Extracted data entries:
-- Opening Marker --
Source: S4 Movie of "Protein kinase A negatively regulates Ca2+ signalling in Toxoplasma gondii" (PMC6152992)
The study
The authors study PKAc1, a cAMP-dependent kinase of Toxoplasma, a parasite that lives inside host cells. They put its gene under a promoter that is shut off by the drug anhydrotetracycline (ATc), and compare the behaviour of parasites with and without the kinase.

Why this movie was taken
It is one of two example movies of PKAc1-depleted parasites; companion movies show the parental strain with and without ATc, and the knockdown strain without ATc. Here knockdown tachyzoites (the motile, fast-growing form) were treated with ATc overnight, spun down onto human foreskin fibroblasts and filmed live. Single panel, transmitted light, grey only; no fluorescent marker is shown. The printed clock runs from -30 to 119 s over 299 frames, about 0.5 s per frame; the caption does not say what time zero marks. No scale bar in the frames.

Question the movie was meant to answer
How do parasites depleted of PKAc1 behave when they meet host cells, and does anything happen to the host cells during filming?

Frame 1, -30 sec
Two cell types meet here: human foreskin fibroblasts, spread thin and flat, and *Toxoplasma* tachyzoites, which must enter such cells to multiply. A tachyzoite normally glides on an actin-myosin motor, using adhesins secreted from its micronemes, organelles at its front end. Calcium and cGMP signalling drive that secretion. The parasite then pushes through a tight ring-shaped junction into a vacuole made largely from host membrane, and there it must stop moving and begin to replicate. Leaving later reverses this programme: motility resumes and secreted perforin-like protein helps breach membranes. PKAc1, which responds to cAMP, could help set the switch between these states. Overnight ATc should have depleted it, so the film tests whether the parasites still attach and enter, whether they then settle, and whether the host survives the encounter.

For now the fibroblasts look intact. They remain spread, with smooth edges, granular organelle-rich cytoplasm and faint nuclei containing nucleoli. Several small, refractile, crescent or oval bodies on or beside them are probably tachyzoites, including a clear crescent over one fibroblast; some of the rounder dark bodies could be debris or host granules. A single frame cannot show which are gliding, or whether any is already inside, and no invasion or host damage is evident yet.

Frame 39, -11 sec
-- Closing Marker --
Quote the data above in full, changing nothing.

--- ANSWER FOR THIS EXERCISE ---
Source: S4 Movie of "Protein kinase A negatively regulates Ca2+ signalling in Toxoplasma gondii" (PMC6152992)
The study
The authors study PKAc1, a cAMP-dependent kinase of Toxoplasma, a parasite that lives inside host cells. They put its gene under a promoter that is shut off by the drug anhydrotetracycline (ATc), and compare the behaviour of parasites with and without the kinase.

Why this movie was taken
It is one of two example movies of PKAc1-depleted parasites; companion movies show the parental strain with and without ATc, and the knockdown strain without ATc. Here knockdown tachyzoites (the motile, fast-growing form) were treated with ATc overnight, spun down onto human foreskin fibroblasts and filmed live. Single panel, transmitted light, grey only; no fluorescent marker is shown. The printed clock runs from -30 to 119 s over 299 frames, about 0.5 s per frame; the caption does not say what time zero marks. No scale bar in the frames.

Question the movie was meant to answer
How do parasites depleted of PKAc1 behave when they meet host cells, and does anything happen to the host cells during filming?

Frame 1, -30 sec
Two cell types meet here: human foreskin fibroblasts, spread thin and flat, and *Toxoplasma* tachyzoites, which must enter such cells to multiply. A tachyzoite normally glides on an actin-myosin motor, using adhesins secreted from its micronemes, organelles at its front end. Calcium and cGMP signalling drive that secretion. The parasite then pushes through a tight ring-shaped junction into a vacuole made largely from host membrane, and there it must stop moving and begin to replicate. Leaving later reverses this programme: motility resumes and secreted perforin-like protein helps breach membranes. PKAc1, which responds to cAMP, could help set the switch between these states. Overnight ATc should have depleted it, so the film tests whether the parasites still attach and enter, whether they then settle, and whether the host survives the encounter.

For now the fibroblasts look intact. They remain spread, with smooth edges, granular organelle-rich cytoplasm and faint nuclei containing nucleoli. Several small, refractile, crescent or oval bodies on or beside them are probably tachyzoites, including a clear crescent over one fibroblast; some of the rounder dark bodies could be debris or host granules. A single frame cannot show which are gliding, or whether any is already inside, and no invasion or host damage is evident yet.

Frame 39, -11 sec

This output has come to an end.